“I came from over there. I have been walking since sunrise.”

He had some account of my adventures, and my point of view as a religious mendicant. I knew I would have to ask the further road of him, but disliked the necessity. He waited patiently while I watched my friend, the fat chicken, explore an empty, dirty, bottomless basket for flies.

“I want to go west by way of Oil City,” I finally said.

He answered: “Oil City is reached by the north road, straight in front of you as you sit. It is about an hour’s walk to the edge of it. It is a sort of trap in the mountains. When you get in sight of it, keep on going down.” This he said very solemnly.
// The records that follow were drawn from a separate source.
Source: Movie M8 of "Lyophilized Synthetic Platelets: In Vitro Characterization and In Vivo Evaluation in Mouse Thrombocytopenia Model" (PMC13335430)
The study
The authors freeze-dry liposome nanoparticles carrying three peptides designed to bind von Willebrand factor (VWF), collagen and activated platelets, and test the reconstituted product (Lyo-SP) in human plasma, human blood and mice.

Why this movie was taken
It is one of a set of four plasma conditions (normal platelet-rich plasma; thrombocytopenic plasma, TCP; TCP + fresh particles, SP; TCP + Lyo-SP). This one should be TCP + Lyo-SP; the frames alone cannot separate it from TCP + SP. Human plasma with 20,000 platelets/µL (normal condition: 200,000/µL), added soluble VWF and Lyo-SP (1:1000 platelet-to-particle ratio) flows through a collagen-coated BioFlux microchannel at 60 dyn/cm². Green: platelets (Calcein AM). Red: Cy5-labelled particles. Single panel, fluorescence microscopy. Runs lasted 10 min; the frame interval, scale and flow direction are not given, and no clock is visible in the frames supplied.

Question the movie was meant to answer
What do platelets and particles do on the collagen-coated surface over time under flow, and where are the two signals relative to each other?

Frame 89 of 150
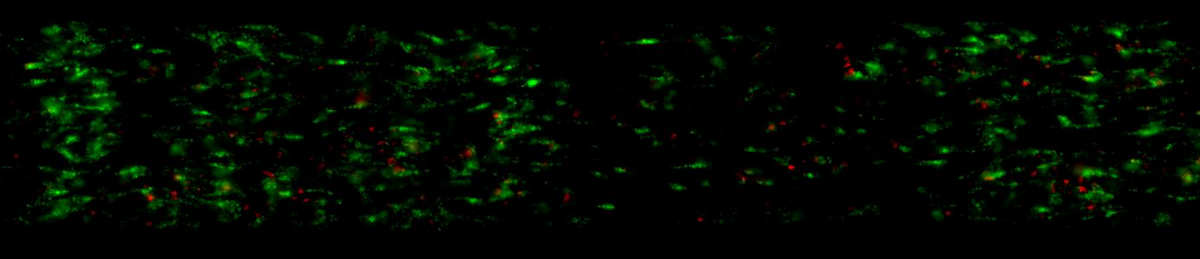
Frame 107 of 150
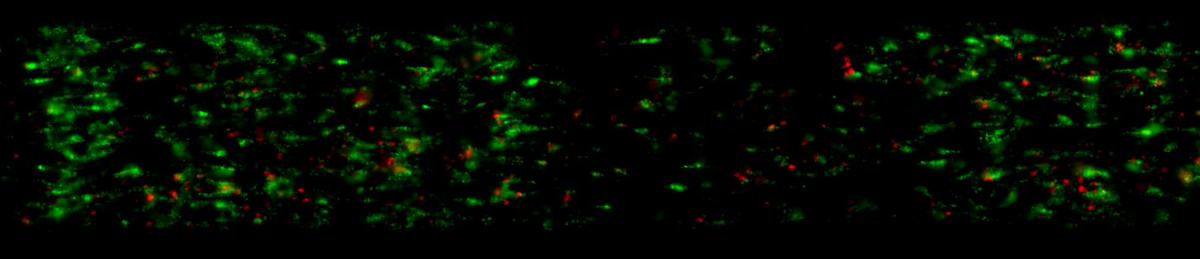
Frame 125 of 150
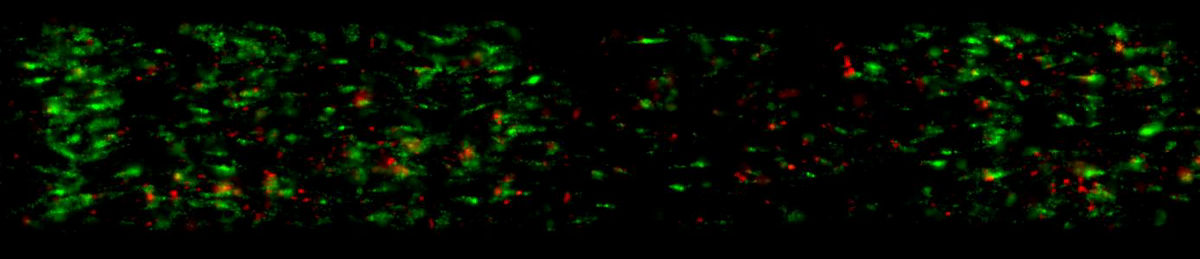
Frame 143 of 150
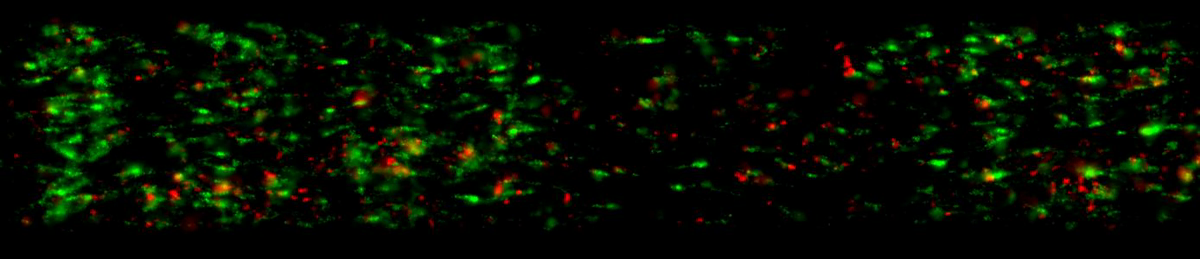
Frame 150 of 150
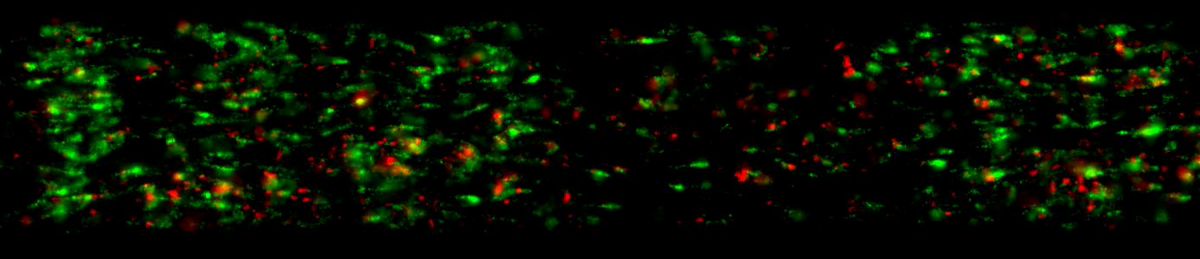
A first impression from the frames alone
Cy5 traces thin lines, one oblique to the channel, as if decorating a fibre. A short line along the channel and an oblique faint streak appear beside the aggregate and keep their positions from about frame 121 to the end. Most other Cy5 is round spots or haze. The oblique streak does not follow flow, which favours particles lining a collagen fibre or an anchored VWF bundle over a flow-stretched strand. It runs roughly parallel to an arm of the V-shaped platelet group below. This could expose the particles' wall ligand directly. The signal is dim and compression may shape it.

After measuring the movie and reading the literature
Particles may line a stretch of collagen fibre
One faint slanted red line of synthetic-platelet particles builds up beside a platelet clump and stays put, probably because particles coat a piece of collagen fibre; the paper's own platelet-free images and movies already show this far more clearly.

What cannot be tested comes first. In M8 neither collagen nor VWF is labelled, no peptide-lacking particles were run, and my tests for chance alignment failed their own positive control. The substrate under the streak is therefore inferred.

The mark itself is real. Beside the dense band, one oblique red streak about 25 px long runs some 50 degrees off the channel axis. It is absent before about frame 85, starts as a lower piece, gains an upper piece by about frame 121 and brightens to the end. It stays in place and almost no green lies under its middle. Of four long thin red components in M8 it is the only one that is both oblique and largely off platelets. Against it: two segments with a dip between them, and a left end on a compression-block edge. The companion flow-parallel line is only about 10 px, and the parallel with the platelet V is loose, about 50 against 30 degrees.

These particles carry collagen- and VWF-binding peptides and the wall is fibrillar collagen, so lining a fibre is expected behaviour. The platelet-free sister movies support it. M4 (Lyo-SP) and M3 (fresh particles) end with red lines, forks and Y shapes; all 7 and all 8 clearly off-axis components there brighten in place. Where collagen is stained, in M2, fibres bend and fork, while VWF forms patches and short downstream dots. Particle-free M6 has no elongated red.

Other results do not help. M7, the other plasma movie with particles, gave one long thin component, on platelets, so the plasma case is not clearly repeated. Most red lines in M3 and M4 lie near the flow axis, and angle statistics do not separate fibres from chance spots.

I put fibre lining at about 60% and chance alignment of separate deposits at about 28%. The claim that the streak exposes the wall ligand directly is not supported: M8 cannot separate the peptides, and the source tests collagen and VWF together.

The source already shows the phenomenon better, in Fig. 3A and Movies M3/M4, and quantifies wall adhesion against BSA, although the passages read do not describe line shapes. Fig. 4, the figure for this experiment, marks no such lines. Earlier liposome papers I opened score adhesion as intensity. What is left is one dim example with platelets present: expected, and weak.

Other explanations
(1) Two or three unrelated deposits in line by chance, joined by compression: about 28%. For: two segments, lower one first, block edge at x = 28, only 1 case in M8. Against: coincidence needed in position and direction; but the chance test failed its control, so this is not excluded. (2) Particles on a faint platelet edge or process: about 9%. For: weak green (5-41) at both ends; the other 3 thin lines in M8 lie on platelets. Against: green about 0-1 mid-axis. (3) Flow-stretched VWF strand: about 2%. Against: about 50 deg off axis, no sway. It could explain the 10-px flow-parallel line, as could one stretched spot. (4) Calcein bleed or pure codec artefact: about 1%. Against: green does not peak on the red ridge; particle-free M6 has 0 elongated red components.

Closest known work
PMC13335430 (opened, the source) is nearest: Fig. 3A and Movies M3/M4 show the same particles on fibre-shaped collagen + VWF structures, brighter and platelet-free. Left as new: one dim example with plasma and platelets present. PMC5814434 (opened, passages): SynthoPlate with the same three peptide types adheres to collagen + VWF coverslips, scored as averaged fluorescence; shaken, no flow channel, no line shapes in passages read. PMC8618675 (opened, passages): collagen-targeted liposomes on collagen IV under flow at 5-115 dyn/cm2, scored as intensity; proposes lipoplex aggregation at protein fibrils in static tests at high ligand; no platelets mentioned. PMC6696590 (opened, passages): VWF-A1 nanoparticles on collagen or collagen-VWF; regional adhesion, no fibre tracing.

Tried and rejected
Withdrawn: both random-placement tests (uniform, and jittered by 6, 12 or 25 px to keep clustering), because the same rebuild at true spot positions recovers 0 of the 4 thin components. Non-discriminating: angles (M8 elongated red 17 of 39 above 30 deg; M7 13 of 36; random spots about 16 of 24). Also against: off-axis is less frequent in M4 (7 of 39) and M3 (8 of 31) than in M8, so most fibre-bound red there follows the flow axis. Off-axis red with mean green below 15: 7 of 17 in M8; the M7 count of 0 of 13 is not interpretable because its green background is about 31. Rejected: Calcein bleed; drift; V-arm parallelism. A three-dot line at x 105-128 lies on platelets and is not the described site.

He put his hand on my shoulder: “Come in and rest and eat first. It won’t cost you a cent.”

I was hungry enough to eat a coffin handle, and so I looked at him and extended my hand. He was a handsome chap, with a grey mustache. His black coat was buttoned high. He was extra neat for a country merchant, and chewed his tobacco surreptitiously. His face was not so bony and stern as you might think.

I gave him an odd copy of the Tree of Laughing Bells, still remaining by me. He looked at the outside long, doing the cover more than justice. Then he opened it, with a certain air of delicate appreciation. I urged him to postpone reading the thing till I was gone.

His store was high and long and narrow and cool. There was a counter to the west, a counter to the east. Behind the western one were tall coffin cupboards. As he proudly opened and shut them, one could not but notice the length of his fingers and their dexterity. He showed plain coffins and splendid coffins. He unscrewed the lid of one, that I might see the silky cushions within. They looked easier than last night’s lounge.

As he stepped across what might be called the international date line of the store, and entered the hemisphere of groceries, he began to look as though he would indulge in a merry quip. A faint flush came to his white countenance, that shone among the multi-colored packages.

Before us were the supplies of a rural general store, from the kitchen mop to the blue parlor vase. Hanging from the ceiling was an array of the flamboyant varnished posters of the seedsmen, with pictures of cut watermelons, blood-red, and portraits of beets, cabbages, pumpkins.